■ Task brief
Print the records below from the first line through the line containing "Frame 1, 00:00", both included, word for word.

*** Opening of Provided information ***

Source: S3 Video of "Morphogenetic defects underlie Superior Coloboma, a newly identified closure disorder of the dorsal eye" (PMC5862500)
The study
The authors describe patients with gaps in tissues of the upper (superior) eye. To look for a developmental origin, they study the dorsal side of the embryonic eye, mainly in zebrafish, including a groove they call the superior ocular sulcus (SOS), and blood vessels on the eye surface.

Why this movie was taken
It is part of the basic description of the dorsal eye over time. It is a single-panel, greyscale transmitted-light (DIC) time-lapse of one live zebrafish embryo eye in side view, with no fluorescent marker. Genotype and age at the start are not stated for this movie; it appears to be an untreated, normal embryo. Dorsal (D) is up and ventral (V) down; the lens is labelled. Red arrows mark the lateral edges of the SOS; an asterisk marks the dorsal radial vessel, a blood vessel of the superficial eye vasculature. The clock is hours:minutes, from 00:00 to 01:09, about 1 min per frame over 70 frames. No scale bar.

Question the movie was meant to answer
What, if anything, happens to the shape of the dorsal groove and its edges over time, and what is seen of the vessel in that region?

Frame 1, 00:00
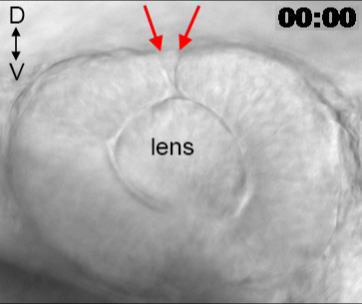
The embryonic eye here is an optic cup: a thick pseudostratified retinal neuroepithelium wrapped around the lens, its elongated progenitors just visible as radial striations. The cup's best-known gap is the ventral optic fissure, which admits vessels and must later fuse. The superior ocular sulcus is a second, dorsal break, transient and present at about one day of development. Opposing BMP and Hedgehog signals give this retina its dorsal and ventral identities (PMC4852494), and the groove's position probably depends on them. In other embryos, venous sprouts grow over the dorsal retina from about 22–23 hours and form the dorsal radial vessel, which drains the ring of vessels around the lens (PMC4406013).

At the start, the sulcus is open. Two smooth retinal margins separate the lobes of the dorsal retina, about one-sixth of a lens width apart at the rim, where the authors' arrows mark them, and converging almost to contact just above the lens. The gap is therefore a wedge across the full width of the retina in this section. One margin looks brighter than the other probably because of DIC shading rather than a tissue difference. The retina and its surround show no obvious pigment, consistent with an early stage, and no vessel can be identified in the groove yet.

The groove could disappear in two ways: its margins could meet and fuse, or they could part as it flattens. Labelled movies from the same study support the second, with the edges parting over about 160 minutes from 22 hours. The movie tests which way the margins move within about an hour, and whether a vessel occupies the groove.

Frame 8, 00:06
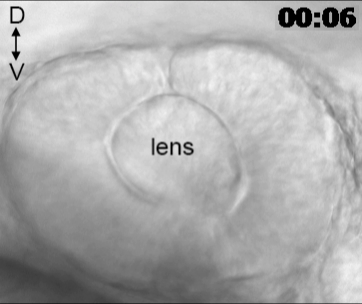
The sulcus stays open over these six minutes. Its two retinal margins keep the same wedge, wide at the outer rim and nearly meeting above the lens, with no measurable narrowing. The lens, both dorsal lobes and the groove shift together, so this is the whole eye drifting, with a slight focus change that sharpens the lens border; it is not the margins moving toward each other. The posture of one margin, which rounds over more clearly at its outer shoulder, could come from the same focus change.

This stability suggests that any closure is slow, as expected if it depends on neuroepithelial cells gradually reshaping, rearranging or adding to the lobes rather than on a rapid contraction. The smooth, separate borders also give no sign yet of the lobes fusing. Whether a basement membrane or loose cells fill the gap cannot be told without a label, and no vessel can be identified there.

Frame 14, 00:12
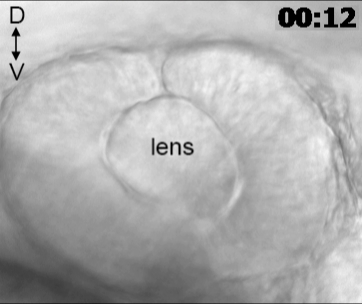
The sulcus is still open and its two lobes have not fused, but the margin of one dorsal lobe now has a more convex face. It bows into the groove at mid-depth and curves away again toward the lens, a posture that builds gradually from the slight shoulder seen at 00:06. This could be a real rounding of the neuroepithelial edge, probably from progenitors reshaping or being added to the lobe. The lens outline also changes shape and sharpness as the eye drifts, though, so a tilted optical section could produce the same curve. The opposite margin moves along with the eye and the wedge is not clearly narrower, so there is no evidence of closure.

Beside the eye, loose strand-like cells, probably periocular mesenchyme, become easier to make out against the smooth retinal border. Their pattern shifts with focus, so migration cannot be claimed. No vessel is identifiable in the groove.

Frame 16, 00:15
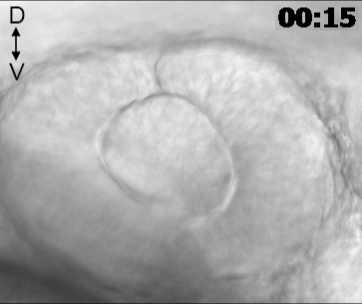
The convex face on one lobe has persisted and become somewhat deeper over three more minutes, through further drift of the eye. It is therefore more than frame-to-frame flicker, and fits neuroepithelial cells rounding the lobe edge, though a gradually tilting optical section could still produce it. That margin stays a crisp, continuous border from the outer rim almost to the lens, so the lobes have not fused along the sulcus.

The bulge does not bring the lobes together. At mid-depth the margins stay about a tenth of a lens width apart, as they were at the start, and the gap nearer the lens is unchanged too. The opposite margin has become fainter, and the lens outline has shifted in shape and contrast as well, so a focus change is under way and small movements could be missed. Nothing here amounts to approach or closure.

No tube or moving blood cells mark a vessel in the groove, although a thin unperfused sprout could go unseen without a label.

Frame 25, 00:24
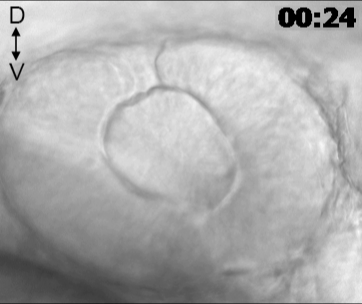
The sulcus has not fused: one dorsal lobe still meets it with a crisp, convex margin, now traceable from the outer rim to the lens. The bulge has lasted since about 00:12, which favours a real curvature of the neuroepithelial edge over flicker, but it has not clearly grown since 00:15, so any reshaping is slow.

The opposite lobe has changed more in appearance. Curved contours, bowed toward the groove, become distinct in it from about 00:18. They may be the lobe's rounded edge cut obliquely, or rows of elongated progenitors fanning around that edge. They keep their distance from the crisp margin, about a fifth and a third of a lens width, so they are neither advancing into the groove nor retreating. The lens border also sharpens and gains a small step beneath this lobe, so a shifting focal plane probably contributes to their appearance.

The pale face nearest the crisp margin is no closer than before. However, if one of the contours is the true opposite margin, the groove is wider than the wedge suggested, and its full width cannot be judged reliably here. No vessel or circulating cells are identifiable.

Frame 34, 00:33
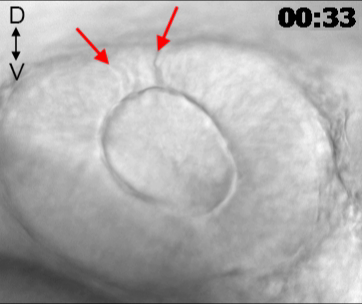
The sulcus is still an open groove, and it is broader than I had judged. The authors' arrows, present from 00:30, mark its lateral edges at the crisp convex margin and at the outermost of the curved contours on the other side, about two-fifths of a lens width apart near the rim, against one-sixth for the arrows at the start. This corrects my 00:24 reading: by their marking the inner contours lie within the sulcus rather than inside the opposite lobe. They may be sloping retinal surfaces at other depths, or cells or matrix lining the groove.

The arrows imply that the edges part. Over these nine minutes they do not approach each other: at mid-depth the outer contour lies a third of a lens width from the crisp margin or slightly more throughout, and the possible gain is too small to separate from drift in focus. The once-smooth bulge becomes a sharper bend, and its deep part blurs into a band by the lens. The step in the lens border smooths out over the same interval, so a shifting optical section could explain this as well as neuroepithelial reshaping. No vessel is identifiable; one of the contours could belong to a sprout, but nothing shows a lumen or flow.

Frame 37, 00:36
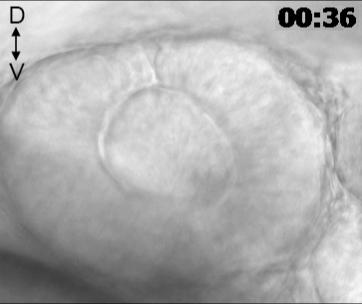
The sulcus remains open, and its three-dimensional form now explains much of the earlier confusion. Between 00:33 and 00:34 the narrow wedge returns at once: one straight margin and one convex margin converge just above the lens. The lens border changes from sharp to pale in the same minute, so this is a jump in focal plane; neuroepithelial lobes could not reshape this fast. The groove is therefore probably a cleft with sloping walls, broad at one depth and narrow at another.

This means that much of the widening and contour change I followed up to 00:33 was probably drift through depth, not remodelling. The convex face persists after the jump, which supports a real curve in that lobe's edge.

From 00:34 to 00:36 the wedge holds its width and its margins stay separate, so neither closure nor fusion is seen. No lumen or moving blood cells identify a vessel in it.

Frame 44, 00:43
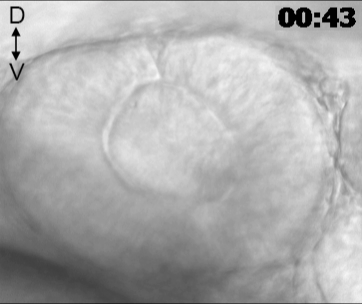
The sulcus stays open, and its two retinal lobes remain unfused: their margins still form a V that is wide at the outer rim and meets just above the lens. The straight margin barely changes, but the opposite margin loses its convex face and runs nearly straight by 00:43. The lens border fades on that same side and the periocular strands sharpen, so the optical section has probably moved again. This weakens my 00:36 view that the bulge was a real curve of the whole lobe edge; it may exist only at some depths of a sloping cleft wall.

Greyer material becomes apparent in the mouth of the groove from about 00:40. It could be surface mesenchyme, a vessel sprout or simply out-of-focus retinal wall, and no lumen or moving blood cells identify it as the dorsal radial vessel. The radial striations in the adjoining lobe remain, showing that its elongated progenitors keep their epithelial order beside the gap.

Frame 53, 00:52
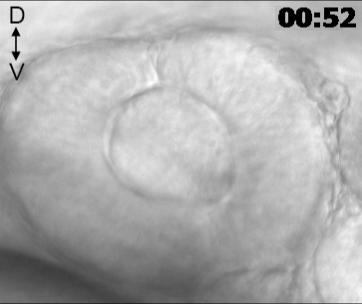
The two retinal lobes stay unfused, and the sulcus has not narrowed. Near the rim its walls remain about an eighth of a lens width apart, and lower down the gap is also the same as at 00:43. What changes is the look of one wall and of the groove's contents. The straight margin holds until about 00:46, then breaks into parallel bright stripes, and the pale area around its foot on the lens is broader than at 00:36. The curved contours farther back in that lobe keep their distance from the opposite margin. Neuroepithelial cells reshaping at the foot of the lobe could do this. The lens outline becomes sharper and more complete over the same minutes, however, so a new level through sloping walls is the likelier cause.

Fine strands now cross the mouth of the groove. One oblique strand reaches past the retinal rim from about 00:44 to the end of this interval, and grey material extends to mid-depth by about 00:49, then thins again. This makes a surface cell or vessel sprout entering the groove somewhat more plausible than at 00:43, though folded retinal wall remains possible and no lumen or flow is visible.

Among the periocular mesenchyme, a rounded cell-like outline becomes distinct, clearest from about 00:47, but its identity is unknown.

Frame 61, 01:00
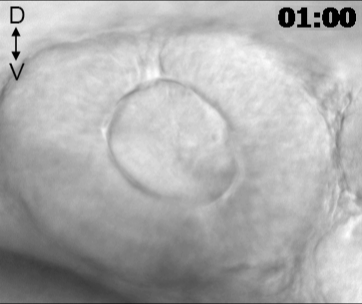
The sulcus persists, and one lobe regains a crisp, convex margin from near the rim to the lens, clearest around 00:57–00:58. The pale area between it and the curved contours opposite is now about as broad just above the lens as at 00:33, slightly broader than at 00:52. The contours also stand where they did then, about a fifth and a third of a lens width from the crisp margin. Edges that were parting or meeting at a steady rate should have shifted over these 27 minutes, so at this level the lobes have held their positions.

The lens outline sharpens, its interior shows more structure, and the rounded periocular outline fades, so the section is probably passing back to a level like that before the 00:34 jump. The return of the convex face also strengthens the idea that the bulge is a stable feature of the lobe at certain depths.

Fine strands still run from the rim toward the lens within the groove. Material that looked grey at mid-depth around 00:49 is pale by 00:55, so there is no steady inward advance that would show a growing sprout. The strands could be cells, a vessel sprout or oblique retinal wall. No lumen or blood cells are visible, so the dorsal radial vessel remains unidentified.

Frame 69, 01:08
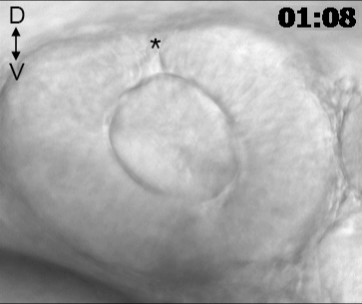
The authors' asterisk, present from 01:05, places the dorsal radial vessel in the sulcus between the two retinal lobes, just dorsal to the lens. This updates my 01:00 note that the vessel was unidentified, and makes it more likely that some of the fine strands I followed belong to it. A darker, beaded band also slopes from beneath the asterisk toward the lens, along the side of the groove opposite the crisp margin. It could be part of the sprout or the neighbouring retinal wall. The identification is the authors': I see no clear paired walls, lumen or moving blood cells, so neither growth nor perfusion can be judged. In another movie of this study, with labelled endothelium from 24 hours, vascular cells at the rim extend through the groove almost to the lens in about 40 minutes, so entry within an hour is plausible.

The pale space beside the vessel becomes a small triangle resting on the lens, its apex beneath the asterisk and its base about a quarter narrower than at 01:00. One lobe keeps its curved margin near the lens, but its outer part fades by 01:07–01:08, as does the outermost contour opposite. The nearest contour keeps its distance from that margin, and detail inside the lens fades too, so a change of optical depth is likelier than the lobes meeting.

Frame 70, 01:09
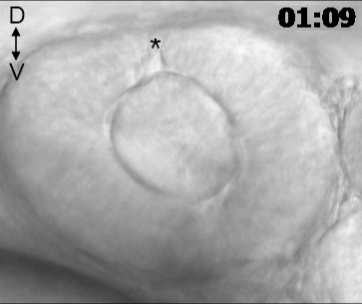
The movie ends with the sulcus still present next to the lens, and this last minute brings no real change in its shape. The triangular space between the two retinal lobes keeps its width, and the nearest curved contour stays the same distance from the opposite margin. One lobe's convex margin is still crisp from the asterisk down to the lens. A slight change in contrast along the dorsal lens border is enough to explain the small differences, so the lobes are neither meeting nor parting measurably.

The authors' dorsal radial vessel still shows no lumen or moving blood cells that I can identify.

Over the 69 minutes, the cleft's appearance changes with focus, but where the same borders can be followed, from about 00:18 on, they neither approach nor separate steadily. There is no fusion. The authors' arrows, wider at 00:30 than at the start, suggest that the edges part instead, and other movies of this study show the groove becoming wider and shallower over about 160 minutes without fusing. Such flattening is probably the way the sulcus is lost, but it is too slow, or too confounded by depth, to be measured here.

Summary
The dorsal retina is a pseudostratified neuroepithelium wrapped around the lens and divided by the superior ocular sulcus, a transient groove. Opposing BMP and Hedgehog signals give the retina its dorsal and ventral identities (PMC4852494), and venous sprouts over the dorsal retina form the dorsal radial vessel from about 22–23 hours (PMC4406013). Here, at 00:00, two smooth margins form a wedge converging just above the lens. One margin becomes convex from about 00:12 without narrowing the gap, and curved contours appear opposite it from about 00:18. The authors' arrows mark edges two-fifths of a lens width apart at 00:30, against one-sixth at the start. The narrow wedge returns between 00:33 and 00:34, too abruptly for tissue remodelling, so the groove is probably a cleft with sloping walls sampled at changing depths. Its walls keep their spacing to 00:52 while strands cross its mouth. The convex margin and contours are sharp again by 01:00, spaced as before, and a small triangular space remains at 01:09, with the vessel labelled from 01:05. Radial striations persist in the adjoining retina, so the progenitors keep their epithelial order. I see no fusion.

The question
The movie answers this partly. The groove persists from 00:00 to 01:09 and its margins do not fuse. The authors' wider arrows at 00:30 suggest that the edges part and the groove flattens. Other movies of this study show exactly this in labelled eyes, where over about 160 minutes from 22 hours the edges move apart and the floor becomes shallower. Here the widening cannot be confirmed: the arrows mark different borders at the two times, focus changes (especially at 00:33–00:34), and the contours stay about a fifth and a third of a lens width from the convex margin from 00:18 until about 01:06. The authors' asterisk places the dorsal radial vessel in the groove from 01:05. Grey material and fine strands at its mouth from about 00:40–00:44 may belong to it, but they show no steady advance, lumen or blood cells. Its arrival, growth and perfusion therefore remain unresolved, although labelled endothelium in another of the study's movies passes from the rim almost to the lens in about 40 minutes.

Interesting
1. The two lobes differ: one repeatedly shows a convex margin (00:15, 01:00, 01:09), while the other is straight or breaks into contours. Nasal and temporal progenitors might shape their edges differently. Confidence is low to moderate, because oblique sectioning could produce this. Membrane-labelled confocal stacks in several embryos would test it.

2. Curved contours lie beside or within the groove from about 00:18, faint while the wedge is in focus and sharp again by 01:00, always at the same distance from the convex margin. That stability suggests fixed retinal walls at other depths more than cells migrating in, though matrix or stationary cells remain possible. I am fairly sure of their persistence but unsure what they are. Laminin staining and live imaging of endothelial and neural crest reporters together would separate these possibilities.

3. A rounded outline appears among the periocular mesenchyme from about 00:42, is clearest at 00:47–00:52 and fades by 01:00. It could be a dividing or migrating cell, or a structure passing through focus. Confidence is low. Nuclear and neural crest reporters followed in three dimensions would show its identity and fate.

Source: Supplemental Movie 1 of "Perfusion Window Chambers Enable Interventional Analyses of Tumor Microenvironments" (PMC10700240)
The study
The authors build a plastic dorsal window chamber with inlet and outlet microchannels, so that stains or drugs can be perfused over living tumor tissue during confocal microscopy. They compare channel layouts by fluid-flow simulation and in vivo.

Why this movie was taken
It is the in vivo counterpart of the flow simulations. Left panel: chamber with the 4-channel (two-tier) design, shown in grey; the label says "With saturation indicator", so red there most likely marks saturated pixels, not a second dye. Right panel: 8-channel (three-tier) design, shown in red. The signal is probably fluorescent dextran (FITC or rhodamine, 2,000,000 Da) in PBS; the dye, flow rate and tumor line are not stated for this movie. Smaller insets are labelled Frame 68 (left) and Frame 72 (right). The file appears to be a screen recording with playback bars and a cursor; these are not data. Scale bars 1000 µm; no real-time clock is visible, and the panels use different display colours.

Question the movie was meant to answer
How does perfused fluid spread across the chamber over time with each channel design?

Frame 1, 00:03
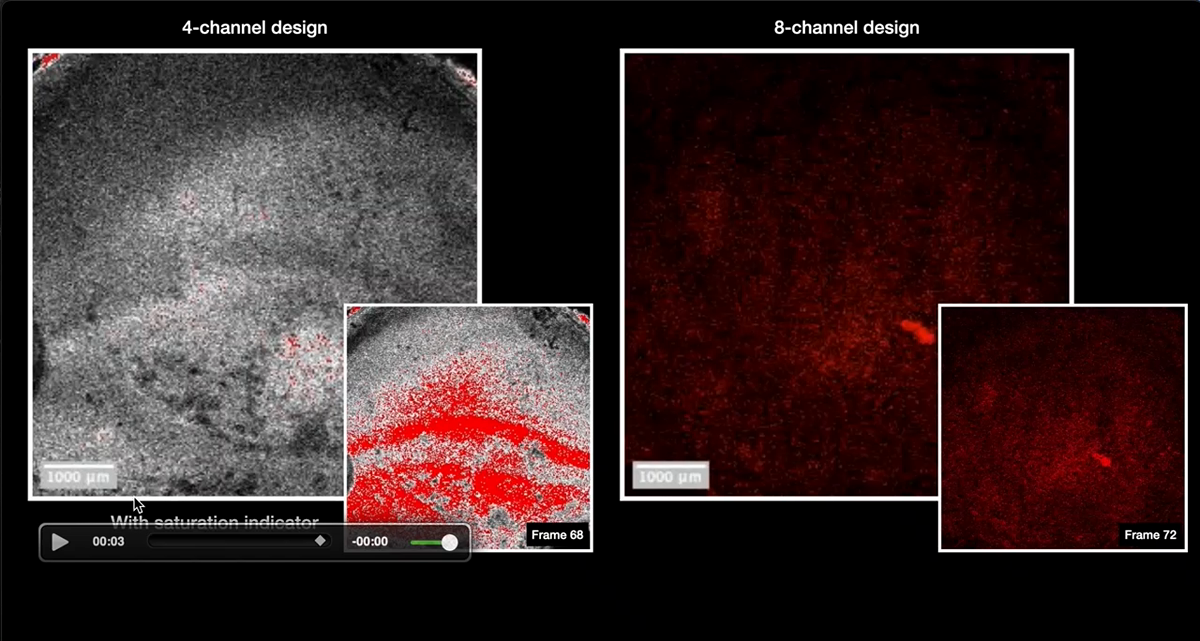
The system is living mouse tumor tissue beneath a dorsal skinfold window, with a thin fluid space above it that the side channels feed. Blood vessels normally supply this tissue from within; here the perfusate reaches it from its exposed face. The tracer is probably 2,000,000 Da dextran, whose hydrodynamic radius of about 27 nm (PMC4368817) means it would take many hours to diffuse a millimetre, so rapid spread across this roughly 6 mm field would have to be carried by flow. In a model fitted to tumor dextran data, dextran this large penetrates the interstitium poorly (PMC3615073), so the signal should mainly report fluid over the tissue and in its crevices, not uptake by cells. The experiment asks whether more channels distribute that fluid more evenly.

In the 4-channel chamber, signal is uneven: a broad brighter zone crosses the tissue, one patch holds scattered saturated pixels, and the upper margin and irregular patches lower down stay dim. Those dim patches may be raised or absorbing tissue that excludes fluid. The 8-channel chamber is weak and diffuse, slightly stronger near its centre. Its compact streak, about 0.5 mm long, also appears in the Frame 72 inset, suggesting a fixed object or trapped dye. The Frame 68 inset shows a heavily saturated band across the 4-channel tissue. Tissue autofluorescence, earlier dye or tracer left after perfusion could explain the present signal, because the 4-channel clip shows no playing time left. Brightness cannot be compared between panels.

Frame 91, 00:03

*** Close of Provided information ***

■ Response for this exercise
Source: S3 Video of "Morphogenetic defects underlie Superior Coloboma, a newly identified closure disorder of the dorsal eye" (PMC5862500)
The study
The authors describe patients with gaps in tissues of the upper (superior) eye. To look for a developmental origin, they study the dorsal side of the embryonic eye, mainly in zebrafish, including a groove they call the superior ocular sulcus (SOS), and blood vessels on the eye surface.

Why this movie was taken
It is part of the basic description of the dorsal eye over time. It is a single-panel, greyscale transmitted-light (DIC) time-lapse of one live zebrafish embryo eye in side view, with no fluorescent marker. Genotype and age at the start are not stated for this movie; it appears to be an untreated, normal embryo. Dorsal (D) is up and ventral (V) down; the lens is labelled. Red arrows mark the lateral edges of the SOS; an asterisk marks the dorsal radial vessel, a blood vessel of the superficial eye vasculature. The clock is hours:minutes, from 00:00 to 01:09, about 1 min per frame over 70 frames. No scale bar.

Question the movie was meant to answer
What, if anything, happens to the shape of the dorsal groove and its edges over time, and what is seen of the vessel in that region?

Frame 1, 00:00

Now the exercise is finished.